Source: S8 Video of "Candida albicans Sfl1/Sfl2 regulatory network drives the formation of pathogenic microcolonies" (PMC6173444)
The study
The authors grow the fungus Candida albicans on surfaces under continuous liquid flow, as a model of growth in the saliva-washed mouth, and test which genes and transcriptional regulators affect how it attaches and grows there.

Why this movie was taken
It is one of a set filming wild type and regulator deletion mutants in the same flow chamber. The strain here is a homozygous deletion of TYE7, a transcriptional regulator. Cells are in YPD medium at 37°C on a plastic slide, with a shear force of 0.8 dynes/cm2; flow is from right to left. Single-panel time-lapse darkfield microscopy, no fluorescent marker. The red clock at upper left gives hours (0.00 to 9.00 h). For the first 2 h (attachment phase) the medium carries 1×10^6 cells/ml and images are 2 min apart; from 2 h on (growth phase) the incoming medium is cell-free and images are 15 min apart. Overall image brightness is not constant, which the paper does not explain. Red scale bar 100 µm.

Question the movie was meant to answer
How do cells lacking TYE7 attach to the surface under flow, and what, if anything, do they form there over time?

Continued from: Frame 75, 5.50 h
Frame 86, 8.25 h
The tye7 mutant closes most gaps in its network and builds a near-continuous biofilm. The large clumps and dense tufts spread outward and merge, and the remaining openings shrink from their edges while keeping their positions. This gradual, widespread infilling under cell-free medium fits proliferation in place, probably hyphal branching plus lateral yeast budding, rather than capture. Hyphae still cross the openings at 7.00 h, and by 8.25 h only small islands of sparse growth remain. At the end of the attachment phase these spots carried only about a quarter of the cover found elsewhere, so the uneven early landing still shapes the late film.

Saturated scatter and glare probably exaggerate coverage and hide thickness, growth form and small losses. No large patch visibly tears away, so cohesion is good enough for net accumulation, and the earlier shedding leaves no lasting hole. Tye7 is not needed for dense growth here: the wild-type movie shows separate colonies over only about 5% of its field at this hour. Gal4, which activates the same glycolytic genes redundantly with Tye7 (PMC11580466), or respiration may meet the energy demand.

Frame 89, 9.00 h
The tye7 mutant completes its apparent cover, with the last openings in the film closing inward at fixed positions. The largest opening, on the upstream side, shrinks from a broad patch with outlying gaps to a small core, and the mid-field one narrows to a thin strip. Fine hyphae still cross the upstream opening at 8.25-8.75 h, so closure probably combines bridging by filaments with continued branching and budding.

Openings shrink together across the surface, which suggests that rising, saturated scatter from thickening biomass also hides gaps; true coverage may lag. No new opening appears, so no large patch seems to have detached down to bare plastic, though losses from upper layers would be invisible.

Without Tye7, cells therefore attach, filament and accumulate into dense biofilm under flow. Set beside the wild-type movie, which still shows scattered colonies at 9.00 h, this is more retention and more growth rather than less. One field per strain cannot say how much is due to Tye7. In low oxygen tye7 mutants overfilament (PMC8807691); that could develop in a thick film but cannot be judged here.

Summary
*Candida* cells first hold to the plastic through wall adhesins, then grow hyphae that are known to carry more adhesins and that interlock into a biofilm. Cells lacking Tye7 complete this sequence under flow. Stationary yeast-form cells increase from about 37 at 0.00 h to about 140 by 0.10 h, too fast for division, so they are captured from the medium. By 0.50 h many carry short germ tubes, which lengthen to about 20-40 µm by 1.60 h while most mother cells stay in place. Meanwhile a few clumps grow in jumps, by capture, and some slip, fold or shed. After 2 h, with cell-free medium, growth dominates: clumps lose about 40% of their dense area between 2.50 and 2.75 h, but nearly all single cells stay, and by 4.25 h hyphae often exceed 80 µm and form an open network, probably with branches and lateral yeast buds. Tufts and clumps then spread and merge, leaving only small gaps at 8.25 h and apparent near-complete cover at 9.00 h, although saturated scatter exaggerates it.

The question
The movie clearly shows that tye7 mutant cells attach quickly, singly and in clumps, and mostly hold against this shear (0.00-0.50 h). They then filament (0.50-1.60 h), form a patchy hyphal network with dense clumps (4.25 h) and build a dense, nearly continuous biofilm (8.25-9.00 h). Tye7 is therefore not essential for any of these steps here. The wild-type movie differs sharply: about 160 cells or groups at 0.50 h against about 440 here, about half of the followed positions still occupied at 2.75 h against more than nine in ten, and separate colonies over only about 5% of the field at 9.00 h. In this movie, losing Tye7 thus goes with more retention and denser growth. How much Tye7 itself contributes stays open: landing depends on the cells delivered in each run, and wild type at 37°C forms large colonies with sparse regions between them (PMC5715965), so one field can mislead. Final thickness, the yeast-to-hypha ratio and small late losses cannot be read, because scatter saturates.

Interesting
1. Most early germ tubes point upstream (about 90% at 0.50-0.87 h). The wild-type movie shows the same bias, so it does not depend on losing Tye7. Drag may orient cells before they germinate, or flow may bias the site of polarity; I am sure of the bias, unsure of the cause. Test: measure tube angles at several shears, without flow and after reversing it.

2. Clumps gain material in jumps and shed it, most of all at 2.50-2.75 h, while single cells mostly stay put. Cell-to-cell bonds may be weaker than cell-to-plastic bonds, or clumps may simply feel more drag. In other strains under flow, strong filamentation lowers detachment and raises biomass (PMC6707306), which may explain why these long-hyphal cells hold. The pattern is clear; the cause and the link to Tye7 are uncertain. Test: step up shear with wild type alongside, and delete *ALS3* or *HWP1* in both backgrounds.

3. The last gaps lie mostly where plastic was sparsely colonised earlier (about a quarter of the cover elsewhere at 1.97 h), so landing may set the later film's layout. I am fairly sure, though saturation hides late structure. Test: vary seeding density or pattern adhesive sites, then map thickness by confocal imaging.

────────────────────

▸ Assigned task
Only the lines above starting with the one with "The authors grow" and going through the one with "Why this movie was taken" are to be copied, word for word and with both ends kept.

▸ Exercise output
The authors grow the fungus Candida albicans on surfaces under continuous liquid flow, as a model of growth in the saliva-washed mouth, and test which genes and transcriptional regulators affect how it attaches and grows there.

Why this movie was taken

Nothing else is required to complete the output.